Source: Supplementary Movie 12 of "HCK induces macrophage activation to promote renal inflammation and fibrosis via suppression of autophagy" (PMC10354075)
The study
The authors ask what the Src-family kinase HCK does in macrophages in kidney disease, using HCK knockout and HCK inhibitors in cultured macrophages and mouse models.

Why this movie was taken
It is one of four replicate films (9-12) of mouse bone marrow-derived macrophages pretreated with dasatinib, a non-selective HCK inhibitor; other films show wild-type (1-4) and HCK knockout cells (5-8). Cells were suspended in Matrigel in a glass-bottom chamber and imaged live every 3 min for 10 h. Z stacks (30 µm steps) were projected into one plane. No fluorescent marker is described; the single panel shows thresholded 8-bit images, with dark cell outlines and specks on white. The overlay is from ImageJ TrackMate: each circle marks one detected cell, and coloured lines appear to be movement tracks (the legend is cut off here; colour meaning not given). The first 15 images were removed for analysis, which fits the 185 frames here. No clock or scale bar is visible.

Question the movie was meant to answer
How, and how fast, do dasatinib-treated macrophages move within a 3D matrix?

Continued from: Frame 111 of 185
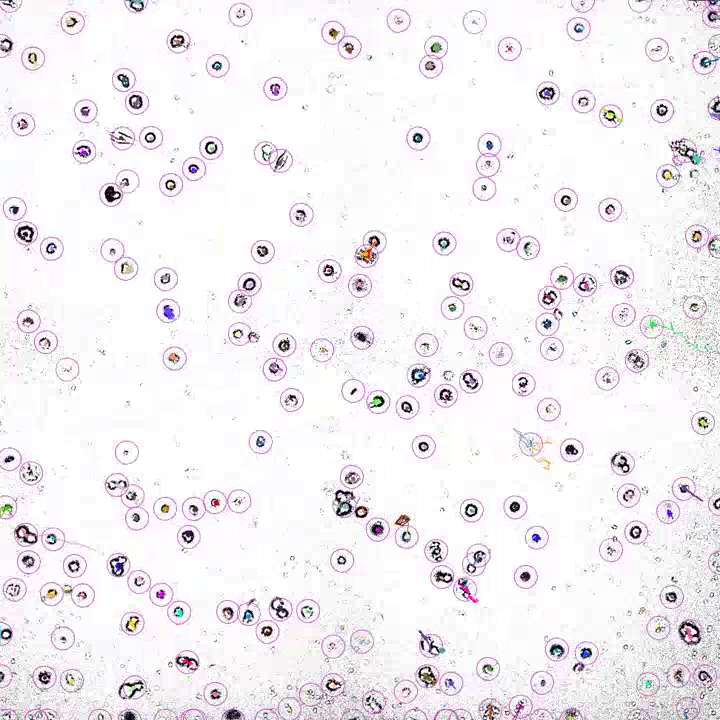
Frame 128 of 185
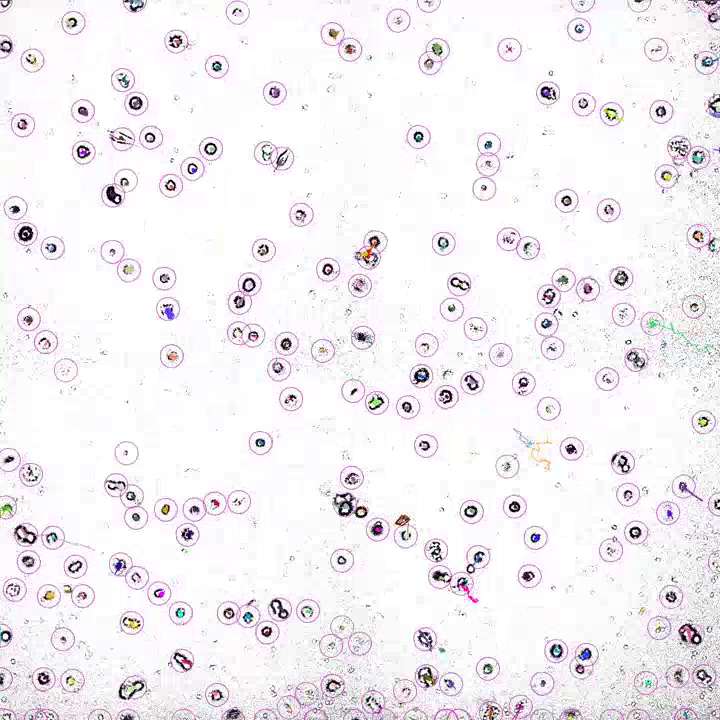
A small macrophage near the bottom is lost against the cell that had touched it. For the first 12 minutes it remains a lobe on the flank of the shortened macrophage; then, from one image to the next, the lobe is gone and a single oval profile remains, with the neighbour's old site empty. Engulfment would look like this, and phagocytosis is a core macrophage function, but fusion, movement to another depth or collapse of the small cell would too. The oval cell then stays in place.

The faint traveller right of centre has set off again. It lingers for roughly the first 20 minutes, then over the next half hour drifts through apparently cell-free gel, ending more than a cell diameter farther from its dark neighbour. A pause, then steadier movement, fits a front that lapses and re-forms, so persistence rather than force generation may limit travel. It is detected only intermittently, so its identity is probable.

The upper-left spindles hold their shape, and the earlier traveller settles with the third cell into one broad mass. To its right, the macrophage that had advanced onto its upper neighbour re-emerges as a ring on that neighbour's other side. Most other macrophages remain confined.

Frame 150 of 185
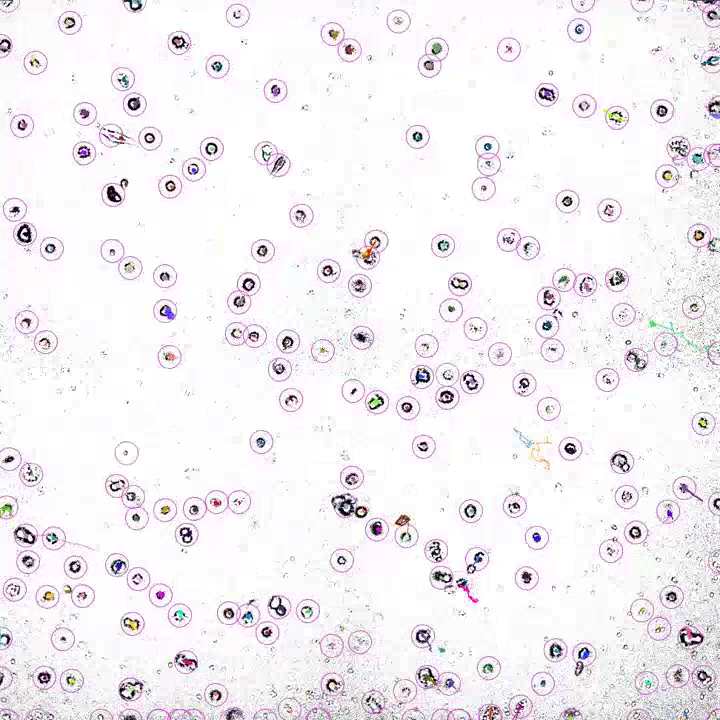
The faint traveller right of centre makes its clearest advance in these 66 minutes. It hesitates for a few minutes, then crosses more than two cell diameters of apparently empty gel in about 18 minutes and reaches a rounded cell, beside which it stays. Weak speckles mark its path in successive images, so it is probably the same cell, though it is often too faint to be circled. It slows once it meets a neighbour, which again suggests that cell surfaces, or the gel around them, offer a hold.

One upper-left spindle begins to move as well as stretch. It lengthens by about a fifth, its rear draws in, and its body shifts along its own axis by less than a cell diameter. That is the pattern expected when a front holds while the rear is released, and it appears only after hours in the gel.

To the right of the row, the thin ring that had passed around its upper neighbour moves on toward the next cell on the left. The oval macrophage near the bottom stays in place, and the earlier traveller and third cell broaden into a wider, uneven profile without parting. Most others stay confined.

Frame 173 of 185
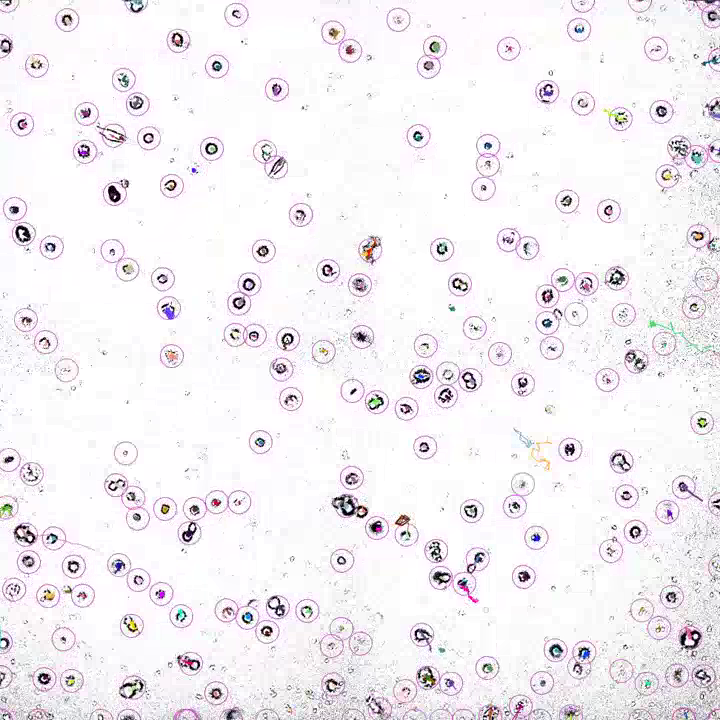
A macrophage well to the left of the earlier traveller repeatedly pushes a lobe toward a neighbour without following it. Within 12 minutes its two-lobed outline pulls apart into a dense body and a small ring nearer the cell above; the ring rejoins, separates again by about 30 minutes, then stays attached as an irregular lobe. The body does not follow. A protrusion whose neck becomes too thin to see, or a second small cell pressed against the first, would both look like this.

In the upper centre, the ring that had sat beside the irregular macrophage loses its separate outline as the larger body draws toward it, and the pair ends as one elongated profile. Cells pulling together or sliding into overlap are likelier than fusion, which nothing here reports.

One upper-left spindle stretches to nearly two and a half times its early diameter and remains polarised. The faint, speckled cell right of centre stays with its rounded neighbour, shifting around its upper side. To the right of the row, the thin ring reaches the cell on the left and can no longer be told apart from it. The earlier traveller and third cell remain a broad joint mass, and most others remain confined.

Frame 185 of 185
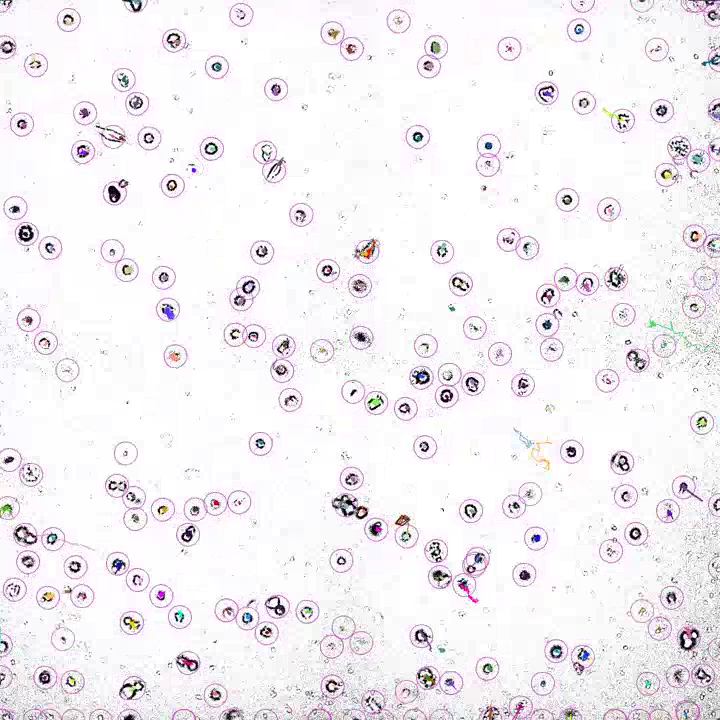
The macrophages end the film still remodelling without going far, but the faint, speckled cell right of centre makes one more small excursion. Over these 36 minutes it swings first to the left and then back across the upper side of its rounded neighbour, ending on the right, with a path of roughly one cell diameter while the neighbour barely shifts. That resembles crawling along a cell surface, as the earlier traveller did, though drift in depth and weak outlines remain possible. It is probably the cell that had crossed the gel to this neighbour.

The upper-left spindles finish elongated, and the upper-right cell has crept nearly two cell diameters from its original place, so a few cells became polarised or gained slow, directed movement late. The cell to the left of the earlier traveller again sends up and withdraws a lobe in place, and the joint mass stays put.

Under dasatinib, cortical contraction persists for the whole recording while net travel stays rare, consistent with limited grip, polarity or matrix clearance. Dense gel could have the same effect, and only the wild-type and knockout films can separate drug, HCK and gel effects.

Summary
To move through Matrigel, a macrophage must extend an actin-driven front, grip or wedge against the gel, pull its rear in and find or digest a path. Dasatinib-treated macrophages mostly did the first step without the rest. From frame 1 (about 45 min into imaging) to frame 185 (about 9.2 h later), most stayed compact and within about a cell diameter of their start, while some extended and retracted within minutes. One cell below the centre circled in its pocket about every 12 min (frames 12 to 36).

A few cells did travel. A blurred cell in the lower left crossed about ten cell diameters, passing neighbour after neighbour, between frames 28 and 55, then vanished at the field's edge. The circling cell crossed three neighbours by frame 60 and stopped. Near the right edge a small cell shuttled between two sites. A faint cell right of centre moved in bouts and reached a neighbour at about frame 136. Late on, two upper-left cells became lasting spindles (from about frames 72 to 84), and an upper-right cell crept nearly two diameters between about frames 76 and 185.

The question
The movie answers partly. Most cells moved by reversible shape change with little net travel. Of 111 cells whose circles could be followed for most of the film, about 10% ended more than roughly one cell diameter away, some of them through identity switches. The exceptions spanned a wide range: about ten diameters in 80 min for the blurred cell, about three of its own diameters in 72 min for the large traveller (frames 36 to 60), and nearly two in over 5 h for the upper-right cell. Speed in micrometres cannot be given without a scale bar, and flattened depth and missed detections make paths approximate.

The same rough count in other films gave 7 of 139 cells in two wild-type films, 6 of 104 in two knockout films and 5 of 107 in another dasatinib film. By this coarse measure, confinement is not peculiar to dasatinib, so the gel probably contributes much of it. It does not replace the authors' velocity and persistence analysis, and it cannot show that dasatinib slows the cells or that HCK is responsible.

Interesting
First, two rounded macrophages became lasting spindles after hours, one reaching almost two and a half times its early diameter. In other work macrophages use an adhesive, protease-dependent mode in Matrigel (PMC6167950), and loss of HCK impairs that mode but not amoeboid movement (PMC4594015). The spindles could mean slow matrix engagement, or recovery if the reversible inhibitor was washed out after pretreatment. I am confident of the shape, unsure of the cause. Test: compare continuous drug with washout, measuring phospho-Src-family kinases and spindle frequency over time.

Second, the travellers tended to follow neighbouring cells. These may offer grip, or gel they have already loosened. Confidence is moderate for the paths and low for the mechanism; the blurred cell may lie at another depth. Test: vary cell density and protease inhibition, with labelled matrix and finer z-steps.

Third, near the bottom a small cell came against the flank of a retracting macrophage (frames 107 to 115) and was gone by frame 116, leaving one oval profile. Engulfment, fusion, overlap, collapse or loss from focus could explain this; confidence in engulfment is low. Test: mix two membrane- and nucleus-labelled populations with a death dye and image by confocal microscopy.

Fourth, the 12-min circling suggests a protrusion or contraction travelling around the cortex. Images every 3 min could disguise a faster cycle. Test: image actin and myosin reporters every few seconds, with and without drug.

------

**PROMPT**
Output the records above exactly; leave out the pictures.

**ANSWER TO THIS PROBLEM**
Source: Supplementary Movie 12 of "HCK induces macrophage activation to promote renal inflammation and fibrosis via suppression of autophagy" (PMC10354075)
The study
The authors ask what the Src-family kinase HCK does in macrophages in kidney disease, using HCK knockout and HCK inhibitors in cultured macrophages and mouse models.

Why this movie was taken
It is one of four replicate films (9-12) of mouse bone marrow-derived macrophages pretreated with dasatinib, a non-selective HCK inhibitor; other films show wild-type (1-4) and HCK knockout cells (5-8). Cells were suspended in Matrigel in a glass-bottom chamber and imaged live every 3 min for 10 h. Z stacks (30 µm steps) were projected into one plane. No fluorescent marker is described; the single panel shows thresholded 8-bit images, with dark cell outlines and specks on white. The overlay is from ImageJ TrackMate: each circle marks one detected cell, and coloured lines appear to be movement tracks (the legend is cut off here; colour meaning not given). The first 15 images were removed for analysis, which fits the 185 frames here. No clock or scale bar is visible.

Question the movie was meant to answer
How, and how fast, do dasatinib-treated macrophages move within a 3D matrix?

Continued from: Frame 111 of 185
Frame 128 of 185
A small macrophage near the bottom is lost against the cell that had touched it. For the first 12 minutes it remains a lobe on the flank of the shortened macrophage; then, from one image to the next, the lobe is gone and a single oval profile remains, with the neighbour's old site empty. Engulfment would look like this, and phagocytosis is a core macrophage function, but fusion, movement to another depth or collapse of the small cell would too. The oval cell then stays in place.

The faint traveller right of centre has set off again. It lingers for roughly the first 20 minutes, then over the next half hour drifts through apparently cell-free gel, ending more than a cell diameter farther from its dark neighbour. A pause, then steadier movement, fits a front that lapses and re-forms, so persistence rather than force generation may limit travel. It is detected only intermittently, so its identity is probable.

The upper-left spindles hold their shape, and the earlier traveller settles with the third cell into one broad mass. To its right, the macrophage that had advanced onto its upper neighbour re-emerges as a ring on that neighbour's other side. Most other macrophages remain confined.

Frame 150 of 185
The faint traveller right of centre makes its clearest advance in these 66 minutes. It hesitates for a few minutes, then crosses more than two cell diameters of apparently empty gel in about 18 minutes and reaches a rounded cell, beside which it stays. Weak speckles mark its path in successive images, so it is probably the same cell, though it is often too faint to be circled. It slows once it meets a neighbour, which again suggests that cell surfaces, or the gel around them, offer a hold.

One upper-left spindle begins to move as well as stretch. It lengthens by about a fifth, its rear draws in, and its body shifts along its own axis by less than a cell diameter. That is the pattern expected when a front holds while the rear is released, and it appears only after hours in the gel.

To the right of the row, the thin ring that had passed around its upper neighbour moves on toward the next cell on the left. The oval macrophage near the bottom stays in place, and the earlier traveller and third cell broaden into a wider, uneven profile without parting. Most others stay confined.

Frame 173 of 185
A macrophage well to the left of the earlier traveller repeatedly pushes a lobe toward a neighbour without following it. Within 12 minutes its two-lobed outline pulls apart into a dense body and a small ring nearer the cell above; the ring rejoins, separates again by about 30 minutes, then stays attached as an irregular lobe. The body does not follow. A protrusion whose neck becomes too thin to see, or a second small cell pressed against the first, would both look like this.

In the upper centre, the ring that had sat beside the irregular macrophage loses its separate outline as the larger body draws toward it, and the pair ends as one elongated profile. Cells pulling together or sliding into overlap are likelier than fusion, which nothing here reports.

One upper-left spindle stretches to nearly two and a half times its early diameter and remains polarised. The faint, speckled cell right of centre stays with its rounded neighbour, shifting around its upper side. To the right of the row, the thin ring reaches the cell on the left and can no longer be told apart from it. The earlier traveller and third cell remain a broad joint mass, and most others remain confined.

Frame 185 of 185
The macrophages end the film still remodelling without going far, but the faint, speckled cell right of centre makes one more small excursion. Over these 36 minutes it swings first to the left and then back across the upper side of its rounded neighbour, ending on the right, with a path of roughly one cell diameter while the neighbour barely shifts. That resembles crawling along a cell surface, as the earlier traveller did, though drift in depth and weak outlines remain possible. It is probably the cell that had crossed the gel to this neighbour.

The upper-left spindles finish elongated, and the upper-right cell has crept nearly two cell diameters from its original place, so a few cells became polarised or gained slow, directed movement late. The cell to the left of the earlier traveller again sends up and withdraws a lobe in place, and the joint mass stays put.

Under dasatinib, cortical contraction persists for the whole recording while net travel stays rare, consistent with limited grip, polarity or matrix clearance. Dense gel could have the same effect, and only the wild-type and knockout films can separate drug, HCK and gel effects.

Summary
To move through Matrigel, a macrophage must extend an actin-driven front, grip or wedge against the gel, pull its rear in and find or digest a path. Dasatinib-treated macrophages mostly did the first step without the rest. From frame 1 (about 45 min into imaging) to frame 185 (about 9.2 h later), most stayed compact and within about a cell diameter of their start, while some extended and retracted within minutes. One cell below the centre circled in its pocket about every 12 min (frames 12 to 36).

A few cells did travel. A blurred cell in the lower left crossed about ten cell diameters, passing neighbour after neighbour, between frames 28 and 55, then vanished at the field's edge. The circling cell crossed three neighbours by frame 60 and stopped. Near the right edge a small cell shuttled between two sites. A faint cell right of centre moved in bouts and reached a neighbour at about frame 136. Late on, two upper-left cells became lasting spindles (from about frames 72 to 84), and an upper-right cell crept nearly two diameters between about frames 76 and 185.

The question
The movie answers partly. Most cells moved by reversible shape change with little net travel. Of 111 cells whose circles could be followed for most of the film, about 10% ended more than roughly one cell diameter away, some of them through identity switches. The exceptions spanned a wide range: about ten diameters in 80 min for the blurred cell, about three of its own diameters in 72 min for the large traveller (frames 36 to 60), and nearly two in over 5 h for the upper-right cell. Speed in micrometres cannot be given without a scale bar, and flattened depth and missed detections make paths approximate.

The same rough count in other films gave 7 of 139 cells in two wild-type films, 6 of 104 in two knockout films and 5 of 107 in another dasatinib film. By this coarse measure, confinement is not peculiar to dasatinib, so the gel probably contributes much of it. It does not replace the authors' velocity and persistence analysis, and it cannot show that dasatinib slows the cells or that HCK is responsible.

Interesting
First, two rounded macrophages became lasting spindles after hours, one reaching almost two and a half times its early diameter. In other work macrophages use an adhesive, protease-dependent mode in Matrigel (PMC6167950), and loss of HCK impairs that mode but not amoeboid movement (PMC4594015). The spindles could mean slow matrix engagement, or recovery if the reversible inhibitor was washed out after pretreatment. I am confident of the shape, unsure of the cause. Test: compare continuous drug with washout, measuring phospho-Src-family kinases and spindle frequency over time.

Second, the travellers tended to follow neighbouring cells. These may offer grip, or gel they have already loosened. Confidence is moderate for the paths and low for the mechanism; the blurred cell may lie at another depth. Test: vary cell density and protease inhibition, with labelled matrix and finer z-steps.

Third, near the bottom a small cell came against the flank of a retracting macrophage (frames 107 to 115) and was gone by frame 116, leaving one oval profile. Engulfment, fusion, overlap, collapse or loss from focus could explain this; confidence in engulfment is low. Test: mix two membrane- and nucleus-labelled populations with a death dye and image by confocal microscopy.

Fourth, the 12-min circling suggests a protrusion or contraction travelling around the cortex. Images every 3 min could disguise a faster cycle. Test: image actin and myosin reporters every few seconds, with and without drug.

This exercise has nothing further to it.